Republican national committeeman Richard Porter sees a glimmer for the party in the rejection of Pritzker’s Fair Tax. Republicans, he believes, can bond again with suburban voters on economic issues. “The game is won in the suburbs,” he says. “They slipped away from us in ’18 and ’20. Can they swing back in ’22? We need to connect with suburban voters where they are. They tend not to be cultural conservatives, but they believe in providing government at a reasonable price.” It’ll help too, he says, if Democrats “overplay their hand by promoting ultraliberal policies.”

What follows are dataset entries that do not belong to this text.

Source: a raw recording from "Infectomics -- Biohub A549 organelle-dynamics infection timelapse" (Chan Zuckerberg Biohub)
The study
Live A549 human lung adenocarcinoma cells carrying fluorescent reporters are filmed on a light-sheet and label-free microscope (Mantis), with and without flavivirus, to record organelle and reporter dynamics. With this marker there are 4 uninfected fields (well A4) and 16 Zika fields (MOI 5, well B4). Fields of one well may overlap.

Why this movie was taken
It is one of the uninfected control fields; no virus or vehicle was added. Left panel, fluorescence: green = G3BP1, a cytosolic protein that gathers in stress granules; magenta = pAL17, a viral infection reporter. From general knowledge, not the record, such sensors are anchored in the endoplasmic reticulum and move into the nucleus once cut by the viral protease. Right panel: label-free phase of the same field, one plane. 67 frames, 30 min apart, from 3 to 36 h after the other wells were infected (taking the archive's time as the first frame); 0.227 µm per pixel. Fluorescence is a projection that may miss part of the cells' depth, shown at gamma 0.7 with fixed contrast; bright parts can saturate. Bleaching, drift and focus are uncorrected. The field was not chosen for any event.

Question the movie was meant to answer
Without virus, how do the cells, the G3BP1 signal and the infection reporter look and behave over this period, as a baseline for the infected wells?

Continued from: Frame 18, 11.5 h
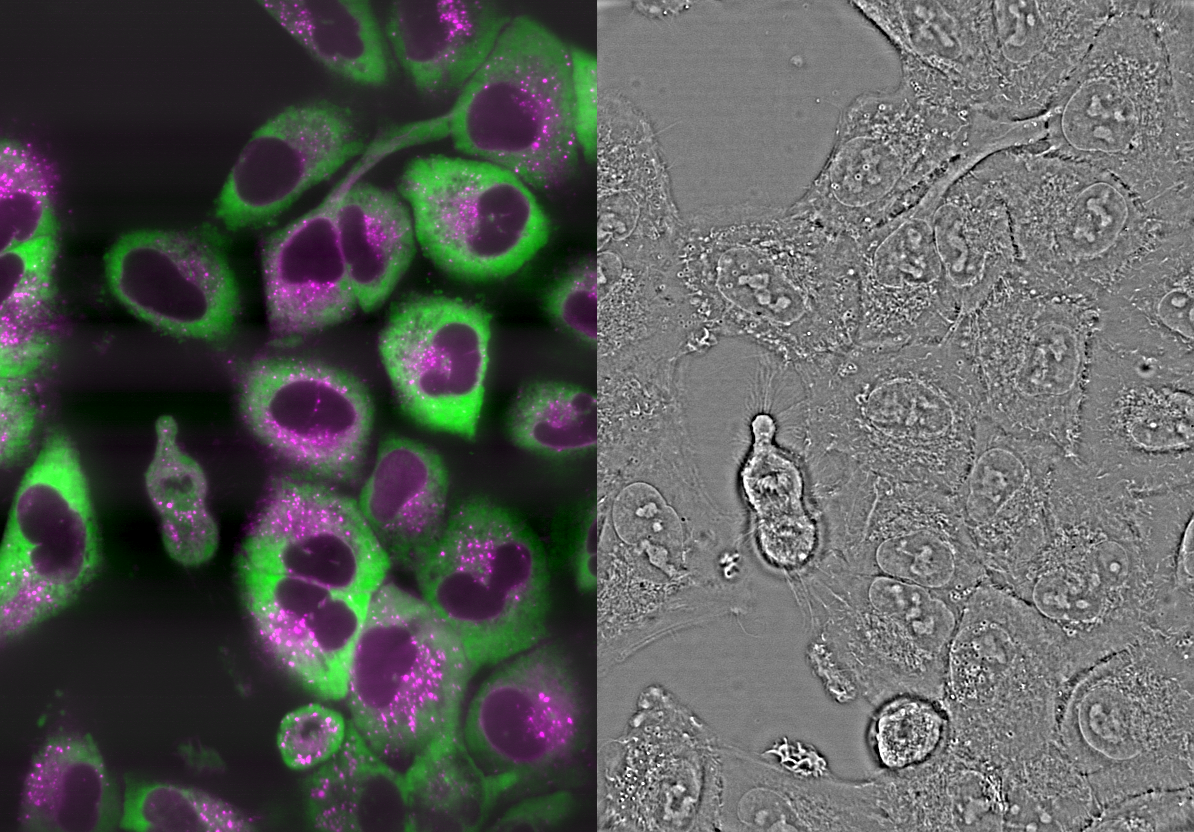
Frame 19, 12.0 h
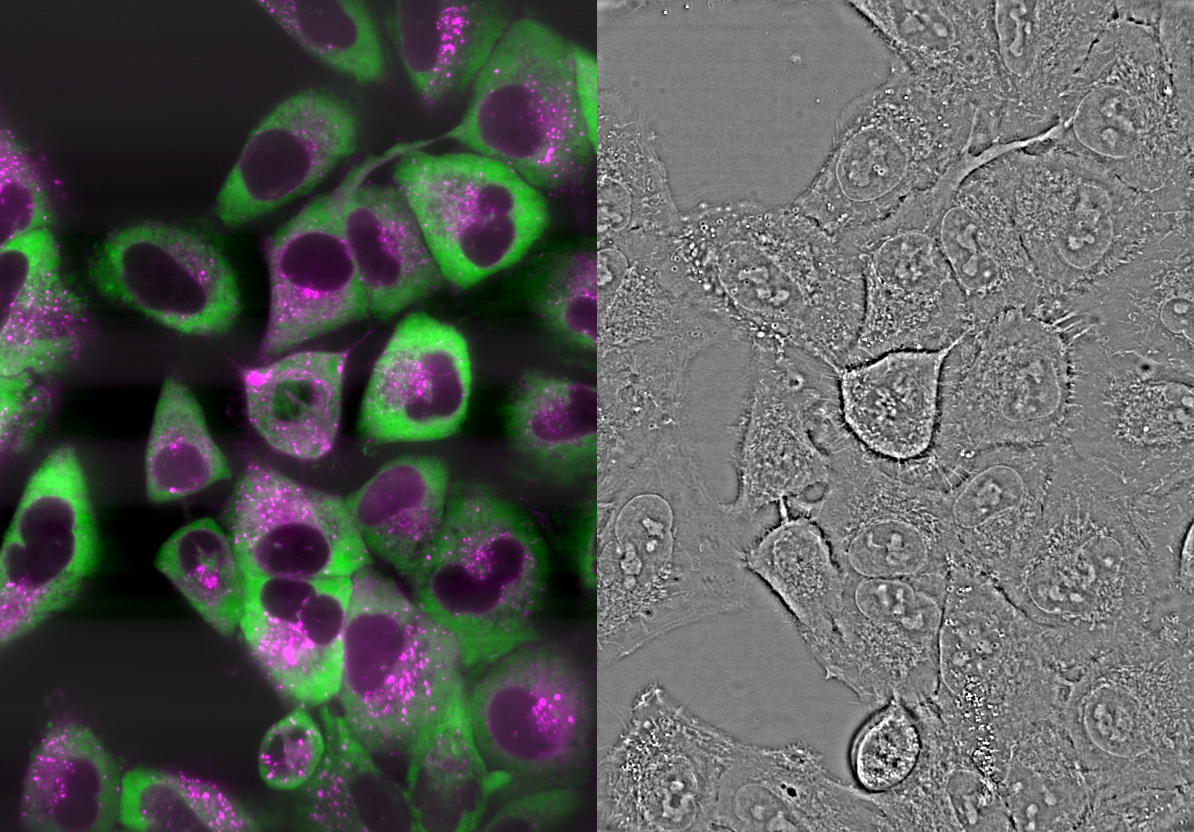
The spindle-shaped cell left of the trio has divided, so its waist was a cleavage furrow. Both daughters have already spread into polarised shapes with G3BP1-free nuclei, so nuclear rebuilding, exclusion of G3BP1 and re-adhesion all came within about half an hour. Export may not be needed for this: in other human cells, chromosome clustering keeps large cytosolic assemblies out before the envelope seals (PMC8786303). A short strand in phase still joins the daughters, probably the intercellular bridge. The upper daughter's nucleus carries more pAL17 haze than its sister's, again without virus; newly rebuilt nuclei may be a recurring source of this background.

Its right-hand neighbour, spread with an oval nucleus at 11.5 h, has contracted onto retraction fibres. G3BP1 now enters its blurred nuclear region, while pAL17 forms curved, sheet-like membranes around it and a dense patch at one corner. This fits nuclear envelope breakdown with ER pushed outward, and supports at least some reporter being in ER or envelope membranes.

The round cell below remains undivided after 3 h but has grown a pointed end, so partial re-spreading is now possible. Stress granules remain absent.

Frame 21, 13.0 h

In recent decades, Republicans have won statewide elections only when running against weak or unpopular Democrats: Peter Fitzgerald vs. scandal-plagued Carol Moseley Braun; Mark Kirk vs. Alexi Giannoulias, whose campaign was tainted by allegations against his family’s bank; and Bruce Rauner vs. Pat Quinn, who raised corporate and individual taxes during his single full term as governor. Now they have to hope Pritzker shoots himself in the foot so badly that not even his billions can bail him out. (In March, he preemptively dropped $35 million in his campaign coffers without even committing to a reelection bid.) That’s what it has come to for Illinois’s second party: Republicans don’t win elections here anymore; Democrats lose them.